On top of his endeavors, Diramore attempted to preserve and promote Traditional Music of Myanmar. In 2013, he began a project named Beauty of Tradition in which a hundred of Myanmar Traditional songs were researched, organized and rerecorded. Then he cooperated with the Japanese Music Production Company, Airplane Label, and released three Myanmar traditional music albums in Japan during 2014 and 2015, under the name Beauty of Tradition. However, it was assumed that collecting only a hundred songs would not be enough in preserving Myanmar Traditional Music. Therefore, the project was broadened into a collection of 1,000 Myanmar Traditional songs and renamed as Gita Yadana. The aim of this project is to build a massive interactive archive where a thousand of old and rare Myanmar Traditional songs with high-resolution audio can be easily observed. Each song in the project was researched, organized, and rerecorded with the help of veteran traditional musicians around the country and of the Japanese audio engineer, Hiroshi Iguchi. The project was made up of seven categories, namely: Maha Gita (Classical Music), Kar La Paw (Traditional Contemporary Music), Thabin Gita (Dramatic Music), Myanmar Hsaing (Traditional Ensemble), Kyay Let Gita (Folk Music), Nat Chin (Spiritual Music), and Let Swam Pya (Instrumental Solos). The project was planned to release into nine volumes. In 2018, Gita Yadana was launched, and the very first volume of the project was released on both international and local streaming sites like Spotify, MMN and JOOX. By the end of 2020, Gita Yadana project has been completely released.

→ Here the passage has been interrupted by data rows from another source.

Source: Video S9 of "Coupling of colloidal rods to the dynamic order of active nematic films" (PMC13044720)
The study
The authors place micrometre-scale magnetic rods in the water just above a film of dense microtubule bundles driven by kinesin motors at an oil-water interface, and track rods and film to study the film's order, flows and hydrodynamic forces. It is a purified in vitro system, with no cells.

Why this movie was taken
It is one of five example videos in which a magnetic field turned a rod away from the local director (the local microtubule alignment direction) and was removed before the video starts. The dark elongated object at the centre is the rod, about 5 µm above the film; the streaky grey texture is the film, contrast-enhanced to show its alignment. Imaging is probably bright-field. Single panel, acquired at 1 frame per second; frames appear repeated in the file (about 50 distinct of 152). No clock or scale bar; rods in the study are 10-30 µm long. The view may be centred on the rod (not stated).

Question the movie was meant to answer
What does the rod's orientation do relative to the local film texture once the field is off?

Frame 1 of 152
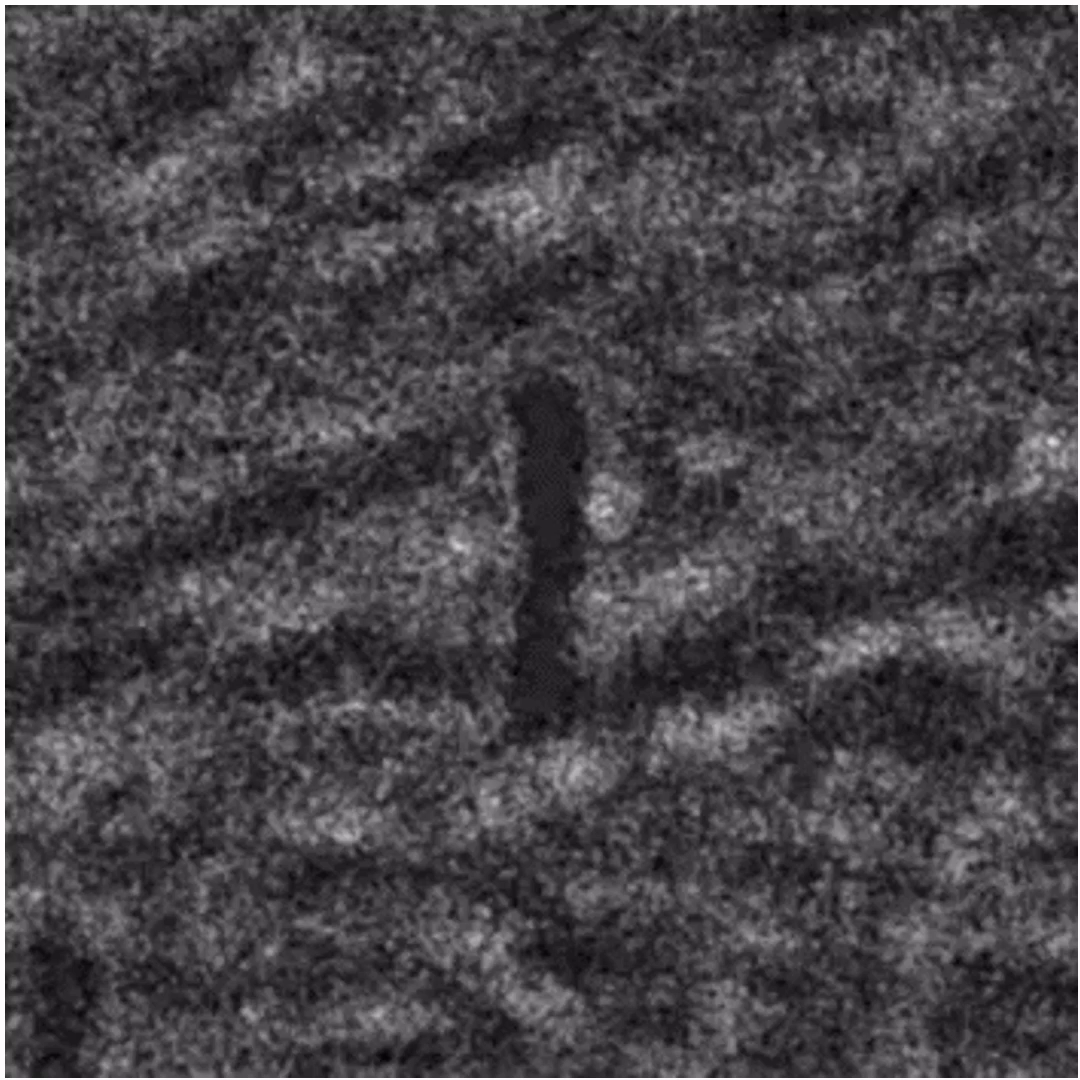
The film is a dense, two-dimensional layer of microtubule bundles held at an oil-water interface. In preparations of this kind, clusters of kinesin burn ATP and walk along neighbouring microtubules, sliding those of opposite polarity apart. Bundles therefore lengthen, buckle and drag the surrounding fluid, so the film keeps stirring itself and its alignment rarely stays uniform for long. The magnetic rod is passive once the field is off, and sits in water about 5 µm above the bundles. It probably feels the film mainly through flow: vorticity would spin it regardless of alignment, whereas stretching or shear set by the bundles could turn it toward the director. Direct contact with bundles seems less likely at that height. The experiment asks which way the rod turns once it is free.

At the start, the rod is strongly misaligned. The bundles beneath and around it run as roughly parallel streaks, tilted some 20° from the perpendicular to the rod, so the rod crosses the local director at about 70°. The film is fairly well ordered here, with no clear defect beside the rod, although streaks below its lower end bend to another direction. One frame cannot show flow or rotation, so whether the motors are active must come from later frames.

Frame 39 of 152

Being a teacher and a musician, Diramore never hesitates to share knowledge of music every chance he gets. He used to make contributions to numerous local workshops, seminars, and classes of government agencies as well as private schools like ILBC, Yangon Music School, MMDC, etc.

===Founder===

In 2022, he founded a music and art academy, Music City Myanmar, and the academy is being successful.

==Awards==

| Year | Award | Category | Nominated work | Result |
|---|---|---|---|---|
| 2009 | Myanmar Motion Picture Academy Awards | Best Music | Zawka Ka Nay The (Zawgyi is Dancing) | Won |
| 2016 | Myanmar Motion Picture Academy Awards | Best Music | Luu Yadanar Thike (Luu Treasure Trove) | Won |
| 2016 | Epic Animation, Comic and Game Festival, USA | Best Music Score | My Life I Don't Want | Won |
| 2019 | Myanmar Motion Picture Organization's Honorary Awards | Music | – | Won |
| 2024 | Myanmar Motion Picture Academy Awards | Best Music | Eain Mat Kar Yan | Won |

==Discography==
Diramore has released six solo albums.

| Year | Album/ EP | Number of Songs | Label |
|---|---|---|---|
| 2000 | Guitar Shi Lar (Do You Have a Guitar?) | 11 | Third Eye |
| 2008 | Kyanaw Nae Gita (Music and I) | 10 | Gita Kabyar Production |
| 2012 | Lamin Phan Pwel (Race of Catching the Moon) | 10 | Gita Kabyar Production |
| 2016 | Myit O Gyi (The Old River) | 10 | Gita Kabyar Production |
| 2020 | The Circle (Sett Wyne) A+B | 10 | Gita Kabyar Production |
| 2024 | Night | 10 | Gita Kabyar Production |

==Personal life==
Diramore married to Ma May Htoo Cho in 2008. They are now parents of three children.